Risk Management – Strategies

Essentially, Frisco risk management is the all-important process of identification, assessment, and control of the threats to the capital and earnings of an organization. The sources of these threats and risks come from a wide variety of places.

The areas from where these threats come from include financial uncertainty, management errors, legal liabilities, accidents and natural disasters. For digital companies, it includes IT security threats, and data-related risks. Risk management strategies have become top priorities to control these threats.

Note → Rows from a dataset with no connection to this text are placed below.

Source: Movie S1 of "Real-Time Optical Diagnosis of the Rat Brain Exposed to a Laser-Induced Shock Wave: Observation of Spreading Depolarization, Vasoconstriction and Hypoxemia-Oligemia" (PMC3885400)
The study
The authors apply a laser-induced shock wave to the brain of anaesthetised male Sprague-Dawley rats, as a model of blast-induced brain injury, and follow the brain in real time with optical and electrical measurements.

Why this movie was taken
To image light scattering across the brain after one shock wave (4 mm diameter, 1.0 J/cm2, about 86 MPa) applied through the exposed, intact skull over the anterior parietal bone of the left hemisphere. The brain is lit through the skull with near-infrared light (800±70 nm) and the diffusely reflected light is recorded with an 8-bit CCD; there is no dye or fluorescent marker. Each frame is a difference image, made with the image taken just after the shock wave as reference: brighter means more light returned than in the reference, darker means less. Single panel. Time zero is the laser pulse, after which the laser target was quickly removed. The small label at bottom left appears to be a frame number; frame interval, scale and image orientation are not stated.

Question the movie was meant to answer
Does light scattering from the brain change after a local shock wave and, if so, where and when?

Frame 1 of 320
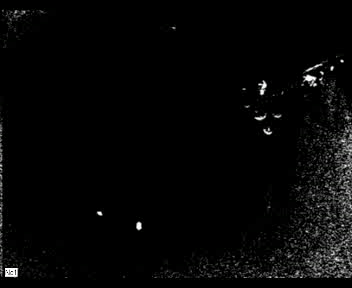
The system is the cortex of an anaesthetised rat, seen through intact skull: densely packed neurons, astrocytes and their processes, fed by pial vessels and capillaries. Neurons keep their membrane potential by pumping sodium out and potassium in, while astrocytes clear potassium and glutamate and vessels match blood flow to demand. Near-infrared light entering this tissue is scattered by cell membranes, mitochondria and other organelles, and partly absorbed by haemoglobin. Near 800 nm oxy- and deoxyhaemoglobin absorb about equally, so the returned light should follow blood volume and cell structure more than oxygenation. When cells depolarise, ions and water shift, cells and dendrites swell, and scattering changes, as other work on brain slices and exposed cortex shows.

The experiment asks whether a brief pressure pulse over the left parietal bone disturbs this balance, and whether any disturbance stays beneath the impact or travels through neighbouring cortex, as a spreading depolarisation would.

At present the cortex cannot be read. An image close to its reference should be uniform and, if both gains and losses are to show, not black; this field is almost wholly black, so far less light returns than in the reference. Most likely the shock wave has not yet been given and the laser target, a light-absorbing black rubber disc in this method (PMC8177106), still covers the skull. The bright spots are probably surface glare.

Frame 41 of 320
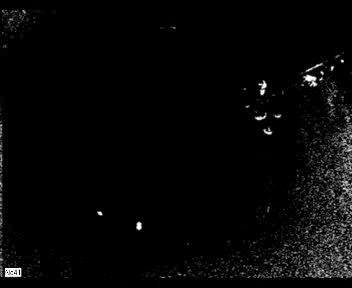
The cortex remains hidden: through frame 41 the field stays black, the bright spots hold their places and the peripheral speckle only flickers. Nothing here reports on neurons, glia or vessels, because the returned light is still far below the reference and any change in the tissue would fall below what the display can show.

This stretch is therefore probably the wait before the laser pulse, with the target in place, and not a quiet period of injured tissue. The steadiness of the spots does show that the head and lighting are stable. Without a frame interval, the length of the wait cannot be given.

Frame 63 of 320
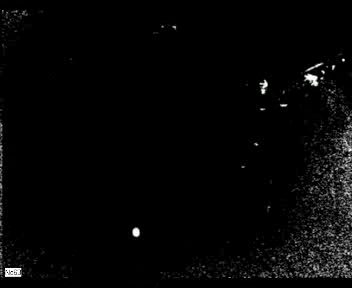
The cortex is still hidden, but something has disturbed the preparation. The bright spots hold still through frame 60; at 61, within one frame, several vanish or shift, new ones appear at separate sites and the largest one swells, and the new pattern then stays to 63. The rest of the field remains black.

Living tissue would not do this: a spreading depolarisation, which in other work moves through grey matter at about 2–6 mm per minute (PMC9714680), would give a continuous region that grows or travels, and would not jump between separate points. A mechanical cause fits better, such as the target, its coupling layer or the skull surface shifting. That could be the shock wave itself or the start of removing the target; the frames do not say which.

No injury signal can be read yet, because returned light is still far below the reference.

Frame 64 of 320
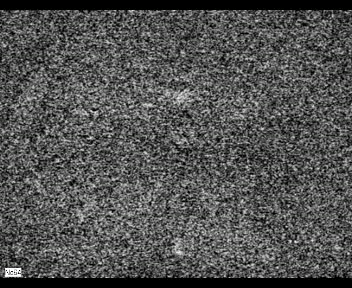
The cortex now comes into view, probably within moments of the shock wave. In a single frame the black field gives way to fine, mid-grey noise, as expected when an image nearly matches the reference. Tissue could hardly do this: swelling or a vascular response would build up in one region or spread from it, not reset the whole field at once. More likely, the laser target had been covering the skull and has just been taken away, so the frames before this one say nothing about injury.

If mid-grey means no change, darkening can now show as well as brightening. Two small patches near the presumed midline are clearly brighter than the noise, and a broader central area is slightly so. Small bright patches on a freshly uncovered, wet skull are probably surface glare, so no tissue response is established. Beneath the impact, neurons and astrocytes may already be under ionic stress, but any change completed before the reference remains invisible.

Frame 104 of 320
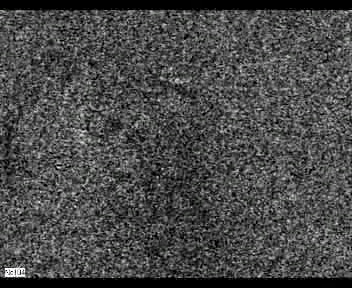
Two neighbouring spots of cortex in one hemisphere begin to return less light, and a broad zone near the presumed midline darkens separately. The spots emerge at about 84–92, lie along an oblique line leading toward the midline, and are distinct by 96–104, while tissue beside them turns slightly brighter from about 92. Dark foci with a brighter surround suggest a local disturbance: leaked or pooled blood would darken the spots, and narrowed vessels with less blood, or altered scattering, could brighten their rim. These are guesses at one wavelength band.

The midline zone is hinted at by 80–84 and deepens in place to 104, with weaker darkening at one lateral edge. No front crosses the cortex. Near 800 nm this could be more blood in pial vessels or the midline sinus, or cells that scatter less; drifting illumination or a drying skull could mimic it.

The bright patches of frame 64 fade over a few frames and match the baseline by 69–71. Frame 70 is entirely blank, as would happen if it were the reference subtracted from itself, so the baseline was probably taken there.

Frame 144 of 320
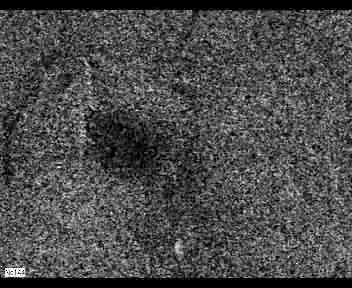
The cortex now mounts a focal response: the two dark spots merge into one patch that returns steadily less light and expands. By 124 they form a narrow oblique band leading toward the midline, and from 131 to 144 this darkens and widens into a broad oval whose two borders along the hemisphere both move outward. A brighter rim comes first: tissue ahead of the patch gains light by about 95–120 and then turns dark as the border reaches it, while a new bright rim is forming on the opposite flank. The opposite hemisphere shows no matching patch.

Contiguous growth with a bright leading edge fits an early spreading depolarisation, in which potassium and glutamate released by depolarised cells recruit their neighbours. In other work on rats, blood volume first dips and then rises strongly as the wave arrives (PMC9714680), which near 800 nm would brighten and then darken the tissue; swelling cells that scatter less may add to the darkening. Bleeding could also make an expanding dark patch, but would not explain a rim that brightens first. Whether the patch lies under the impact cannot be told, as the site is unmarked.

The midline darkening stays in place and looks like a separate, slower change.

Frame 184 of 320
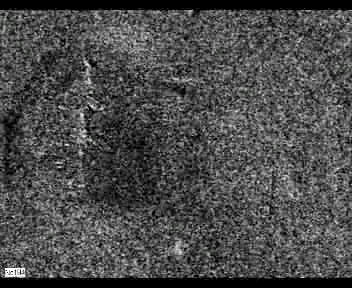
The response is now a wave moving out from its origin in both directions along the same hemisphere, with recovery beginning behind it. The darker front advances steadily from 144 to 184 on one side. On the opposite flank a bright crest appears, strengthens from about 150 and moves away from the origin, and a weaker darkening follows it. The tissue affected first is darkest at about 144–164 and has regained only about a third of its lost light by 184.

A bright crest followed by darkening on both flanks, with the centre recovering, strengthens the case for spreading depolarisation and weakens bleeding, whose blood would stay. The crest is probably the early fall in blood volume or a first scattering change, and the dark phase the later rise in blood volume with cell swelling. Behind the front, sodium-potassium pumps and astrocytes are probably restoring ion gradients.

The strong darkening stops at a sharpening bright line on its lateral side, perhaps a skull ridge or tissue edge. Cortex just beyond it also loses light from about 150, more weakly, so the wave probably continues there under a poorer view. No such change crosses to the opposite hemisphere.

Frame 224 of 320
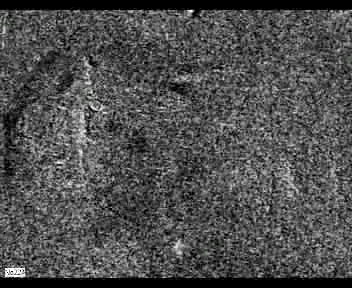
The wave keeps moving toward both ends of the hemisphere, and the cells behind it are recovering. On the darker side, the patch near the origin lightens by 197–204 while its front moves on, preceded from about 200 by a bright crest in the cortex still ahead. On the opposite flank the strong bright crest peaks at about 185–200 and then gives way to darkening from the origin side, so by 224 that flank carries its own weak dark front. The origin crosses its reference level at about 211 and by 224 is slightly brighter than at the start.

The same sequence of brightening, darkening and recovery at successive places supports one self-limiting spreading depolarisation over a fixed lesion. Probably pumps and astrocytes have restored much of the ion gradient near the origin, while narrowing vessels begin to reduce blood volume there, as in other rat work (PMC9714680).

The cortex beyond the lateral bright line has passed its weak dip and brightens too. The two small dark spots remain within recovered tissue, and are not explained by the passing wave; a vessel, slight bleeding or a skull mark could cause them. The curved dark band at the lateral edge stays put.

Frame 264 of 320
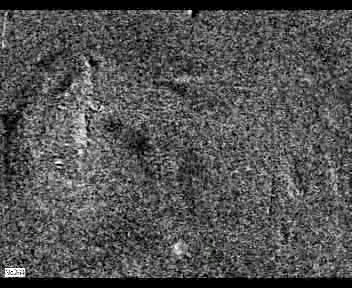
The wave is now leaving both ends of the visible hemisphere, and the cortex behind it overshoots. Darkening is strongest at about 240–245 at one end, where the bright crest had been, and at about 255–265 at the other, so both fronts are still moving as they weaken. By 264 only a trace remains at each end, and no second wave starts.

A broad area around the origin, including cortex beyond the lateral bright line, returns clearly more light than the reference, by roughly half as much as it lost in the wave around the origin. Less blood could explain this, since in other rat work blood volume stays low for an hour or more after spreading depolarisation (PMC9714680). Cells that scatter more could contribute. The opposite hemisphere brightens less and only in part, so slow illumination drift may add a little.

The two small dark spots behave differently: the larger one stays put and becomes darker and wider, with its fainter neighbour toward the lateral bright line. They have no bright partner, as a shifted skull mark should have, which favours pooled or leaked blood or a persistently altered vessel. The midline darkening fades, whereas the lateral edge band persists without advancing.

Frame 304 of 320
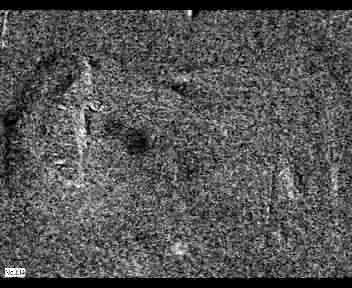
The cortex has passed through the wave and settles above its starting light level, and no second depolarisation starts. The last darkening, at the end of the darker path, sinks into the noise by about 284 and that tissue also turns slightly brighter. The middle of the path and the cortex beyond the lateral bright line stay clearly brighter than the reference, more than matching cortex in the other hemisphere. Lasting vasoconstriction with less blood is a likely cause, although altered scattering is possible and the optics cannot separate them. Cell volume and ion gradients have probably recovered, but this signal does not show that neurons are firing again, and it is not a return to the starting state.

The larger dark spot is the exception: it stays put and becomes a fuller, better-defined disc, with its fainter neighbour still present. Because both appeared before the wave and outlast it, a local lesion such as leaked or pooled blood seems likelier than persistent depolarisation, though a skull mark remains possible. The midline darkening is gone, whereas the lateral edge band persists without advancing as a front.

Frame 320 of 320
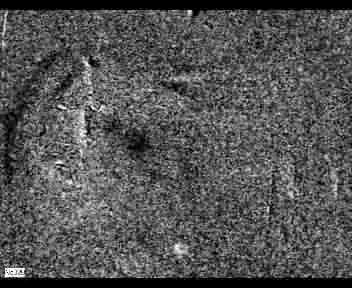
The cortex holds its after-state to the end of the movie: no new front starts, the tissue the wave crossed shows no second darkening, and it stays brighter than the reference along the path and beyond the lateral bright line. That fits neurons and glia that have probably restored their ion gradients after one depolarisation, in tissue whose blood volume may remain low, though neither voltage, ions nor flow is measured here.

The larger dark spot neither spreads nor clears over these frames. Stable leaked or pooled blood would behave this way, but so would a skull mark. A small bright spot near the midline also holds its place; it lies where glare stood at frame 64, so surface glare is the likelier cause. The lateral edge band remains in place.

Overall, one hemisphere carried a single wave outward from a focus in both directions along the cortex, brightening, then darkening, then overshooting to brighter, best explained by spreading depolarisation with its blood-volume response. Without a marked impact site, scale or frame interval, its relation to the shock site and its speed remain open.

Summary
The cortex's neurons and astrocytes hold ion gradients by pumping. If these fail locally, released potassium and glutamate can depolarise neighbouring cells, so the failure spreads. Cell swelling and blood volume then alter returned near-infrared light.

Frames 1–63 probably precede uncovering of the skull and say nothing about injury. Frame 64 shows the cortex; the blank frame 70 is probably the reference itself. Two small dark foci appear in one hemisphere at about 84–104, with a brighter surround, while the presumed midline darkens in place. The foci merge into a band (124) and an oval (144). The wave then runs outward in both directions along that hemisphere. At successive places tissue brightens, darkens about 50 frames later, recovers, and ends brighter than at the start. The origin is darkest at 144–164 and recovers by about 211. Darkening leaves one end by about 260 and the other by about 284. No second wave follows to 320; the two foci persist. A single spreading depolarisation with a blood-volume response explains this best.

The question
Yes: light return changes after the shock wave, as a delayed wave that expands from a focus through one hemisphere. The movie answers this partly. Frames 64–80 give the baseline, 84–144 the onset, 144–184 the two-way advance, 185–284 recovery behind the fronts, and 224–320 a lasting brightening. No matching wave appears in the other hemisphere.

"Where" remains relative, because neither orientation nor impact site is marked; "when" is known only in frames. Scattering cannot be separated from haemoglobin absorption at one wavelength band, and there is no unshocked control. In the paper's second movie, a shock over the middle of the skull gives paired dark waves, one in each hemisphere, again with bright leading edges, so that pattern is not peculiar to this animal. Depolarisation is inferred from the pattern, and changes completed before the reference would be invisible.

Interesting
1. The wave grows from two small dark spots that precede and outlast it (92, 104, 264, 320); the larger one deepens and widens late, then holds steady. Focal bleeds or damaged vessels may have helped trigger depolarisation. Low confidence: a skull mark could look similar, and rats given shock waves of similar pressure through the scalp showed no haemorrhage by eye a week later (PMC8177106). Histology and multiwavelength imaging at the spots would test it.

2. A bright crest runs ahead of the darkening on both flanks (about 95–130 near the origin, 150–200 on the opposite flank, 200–220 farther along the main path). In other rat work, blood volume first dips, then rises, then stays low as a spreading depolarisation passes (PMC9714680), which would give this order near 800 nm. A leading scattering change is the alternative. Simultaneous flow and electrical recording would separate them.

3. Cortex behind the wave, including cortex beyond the lateral bright line where the wave was weak, ends brighter than the reference and brighter than the other hemisphere (224–320). Lasting vasoconstriction is likely, but slow illumination drift may add to it. Laser speckle flow imaging would test it.

For them, the Frisco risk management plans include processes for identification and control of the threats to its assets, proprietary corporate data, customer information and intellectual property.

Steps

The plans for managing risks follow the same steps that work together to make up the overall process. These would include identification where the company identifies and defines potential risks. The risk analysis is the process where the risks are identified and the company determines the odds of its occurrence and consequences,

The risk is further evaluated to determine the likelihood of occurrence and consequence and whether the company can make decisions on whether it is acceptable and take it on. The risk mitigation is developing a plan to alleviate them using risk controls (risk prevention tactics, contingency plans).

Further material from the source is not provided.